The ability to visually differentiate between a sensory stimulation and its background.
A person's ability to separate an object from its surrounding field is referred to as figure-ground perception. Visual figure-ground perception is the ability to distinguish an object from the background field. Auditory figure-ground perception is the ability to hear the voice of one speaker over the background noise (conversations, music, air conditioning) of the environment. The object that a person focuses on is called the figure; everything else is referred to as background, or simply ground.

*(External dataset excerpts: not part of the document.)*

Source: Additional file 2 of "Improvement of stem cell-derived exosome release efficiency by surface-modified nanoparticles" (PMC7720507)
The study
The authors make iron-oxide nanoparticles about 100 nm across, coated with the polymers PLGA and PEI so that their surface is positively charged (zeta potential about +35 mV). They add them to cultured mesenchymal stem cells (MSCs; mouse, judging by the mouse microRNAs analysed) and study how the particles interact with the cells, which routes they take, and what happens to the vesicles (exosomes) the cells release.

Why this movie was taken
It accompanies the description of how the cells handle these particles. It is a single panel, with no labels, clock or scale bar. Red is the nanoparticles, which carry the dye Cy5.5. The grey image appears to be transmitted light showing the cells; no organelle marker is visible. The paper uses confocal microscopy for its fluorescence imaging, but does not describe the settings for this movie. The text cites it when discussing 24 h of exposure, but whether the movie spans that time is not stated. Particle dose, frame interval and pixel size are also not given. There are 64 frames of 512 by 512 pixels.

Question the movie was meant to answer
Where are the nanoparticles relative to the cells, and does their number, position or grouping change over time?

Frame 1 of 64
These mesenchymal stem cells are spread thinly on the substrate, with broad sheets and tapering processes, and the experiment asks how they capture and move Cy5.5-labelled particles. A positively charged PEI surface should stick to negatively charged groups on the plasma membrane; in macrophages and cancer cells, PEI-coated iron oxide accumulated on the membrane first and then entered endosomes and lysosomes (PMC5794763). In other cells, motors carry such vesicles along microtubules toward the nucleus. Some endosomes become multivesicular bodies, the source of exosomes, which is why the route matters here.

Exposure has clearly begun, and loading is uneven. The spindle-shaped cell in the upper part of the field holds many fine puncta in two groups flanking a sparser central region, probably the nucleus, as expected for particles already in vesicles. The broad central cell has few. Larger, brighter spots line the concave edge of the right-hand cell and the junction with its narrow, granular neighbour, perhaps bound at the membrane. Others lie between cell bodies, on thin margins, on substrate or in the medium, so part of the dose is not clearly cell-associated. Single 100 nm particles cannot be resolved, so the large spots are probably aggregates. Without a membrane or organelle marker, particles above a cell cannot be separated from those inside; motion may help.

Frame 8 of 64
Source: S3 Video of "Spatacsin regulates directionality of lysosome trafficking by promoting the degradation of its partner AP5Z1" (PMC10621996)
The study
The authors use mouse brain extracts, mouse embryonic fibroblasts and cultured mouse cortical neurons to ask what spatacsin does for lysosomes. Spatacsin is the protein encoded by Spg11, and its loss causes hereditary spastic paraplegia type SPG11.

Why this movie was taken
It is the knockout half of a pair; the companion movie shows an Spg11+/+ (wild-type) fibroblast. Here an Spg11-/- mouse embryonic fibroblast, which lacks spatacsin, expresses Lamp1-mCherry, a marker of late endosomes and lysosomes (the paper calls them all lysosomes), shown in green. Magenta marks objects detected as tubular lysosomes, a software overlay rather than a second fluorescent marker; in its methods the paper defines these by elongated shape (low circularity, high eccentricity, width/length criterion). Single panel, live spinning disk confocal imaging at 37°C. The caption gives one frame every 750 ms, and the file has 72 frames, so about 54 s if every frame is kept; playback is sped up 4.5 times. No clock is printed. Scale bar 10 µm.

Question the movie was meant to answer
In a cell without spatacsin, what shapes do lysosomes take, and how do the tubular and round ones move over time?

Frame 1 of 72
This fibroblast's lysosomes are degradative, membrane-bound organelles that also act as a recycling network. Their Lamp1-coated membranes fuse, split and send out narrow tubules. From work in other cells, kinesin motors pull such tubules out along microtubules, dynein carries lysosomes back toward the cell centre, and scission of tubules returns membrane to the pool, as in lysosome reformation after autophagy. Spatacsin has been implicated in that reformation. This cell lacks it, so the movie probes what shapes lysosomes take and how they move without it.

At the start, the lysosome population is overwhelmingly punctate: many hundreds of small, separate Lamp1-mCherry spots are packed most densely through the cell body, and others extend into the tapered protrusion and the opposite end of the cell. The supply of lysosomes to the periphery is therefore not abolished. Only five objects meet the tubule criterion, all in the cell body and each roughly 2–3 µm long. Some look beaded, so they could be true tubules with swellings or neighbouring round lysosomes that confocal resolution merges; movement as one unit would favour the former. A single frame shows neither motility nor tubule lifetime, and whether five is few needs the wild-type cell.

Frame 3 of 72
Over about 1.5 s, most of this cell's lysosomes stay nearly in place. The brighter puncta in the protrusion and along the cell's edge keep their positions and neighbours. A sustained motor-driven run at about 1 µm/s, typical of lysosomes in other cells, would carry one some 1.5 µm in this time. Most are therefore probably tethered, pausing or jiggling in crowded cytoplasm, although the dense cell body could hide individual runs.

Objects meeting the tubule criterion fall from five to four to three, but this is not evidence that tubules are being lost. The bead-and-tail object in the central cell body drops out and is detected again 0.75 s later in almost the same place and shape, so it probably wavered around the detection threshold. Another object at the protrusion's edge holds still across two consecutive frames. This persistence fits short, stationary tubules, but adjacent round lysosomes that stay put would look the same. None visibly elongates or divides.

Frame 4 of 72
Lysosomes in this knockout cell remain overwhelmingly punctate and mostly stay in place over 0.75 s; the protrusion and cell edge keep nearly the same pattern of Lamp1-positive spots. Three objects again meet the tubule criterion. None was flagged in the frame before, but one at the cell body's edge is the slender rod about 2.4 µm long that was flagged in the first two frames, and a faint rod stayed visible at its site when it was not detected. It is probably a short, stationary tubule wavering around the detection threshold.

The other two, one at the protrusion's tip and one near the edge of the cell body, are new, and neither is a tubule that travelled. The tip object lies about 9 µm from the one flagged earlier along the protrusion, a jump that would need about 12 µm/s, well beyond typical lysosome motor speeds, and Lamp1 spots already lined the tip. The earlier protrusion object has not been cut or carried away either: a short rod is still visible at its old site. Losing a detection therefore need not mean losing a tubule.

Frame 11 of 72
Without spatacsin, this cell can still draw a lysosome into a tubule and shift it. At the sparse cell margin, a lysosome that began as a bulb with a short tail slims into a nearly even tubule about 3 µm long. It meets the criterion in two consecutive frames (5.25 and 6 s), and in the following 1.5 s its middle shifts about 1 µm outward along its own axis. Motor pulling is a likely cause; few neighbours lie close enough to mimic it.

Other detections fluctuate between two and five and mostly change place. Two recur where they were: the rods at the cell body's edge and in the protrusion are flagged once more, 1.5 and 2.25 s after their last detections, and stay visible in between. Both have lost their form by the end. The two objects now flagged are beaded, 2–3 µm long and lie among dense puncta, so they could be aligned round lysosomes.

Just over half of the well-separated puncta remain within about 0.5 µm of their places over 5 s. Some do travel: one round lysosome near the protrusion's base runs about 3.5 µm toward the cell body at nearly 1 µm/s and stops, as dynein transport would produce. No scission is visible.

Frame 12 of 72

Children who are easily distracted are often unable to focus on one object while ignoring or blocking out the background. Children with attention deficit/hyperactivity disorder or attention span difficulties often benefit from a learning environment that minimizes background distractions. While a classroom with lots of visual and auditory stimulus may be exciting to some students, the easily distracted child finds it overwhelming. He or she is unable to focus on any one aspect of the environment, and spends all his or her time processing the stimuli. This student is unable to distinguish the important stimuli for learning from all other sensory inputs.
To study figure-ground discrimination ability, psychologists have created different kinds of assessment stimuli. Some stimuli involve simple ambiguous figures, like the famous face-vase figure that can be interpreted as two faces looking at one another or as one goblet, depending on what aspect a person focuses on. Complex stimuli, such as the so-called "Magic Eye" pictures that became popular in the 1990s, can also be used to demonstrate figure-ground relationships. These complex pictures require concentration and control to relax the muscles of the eyes to see a three-dimensional figure emerge from the background.
Psychologists have also demonstrated figure-ground principles with auditory stimuli, and have developed exercises for students to improve their ability to hear a speaker above background noise.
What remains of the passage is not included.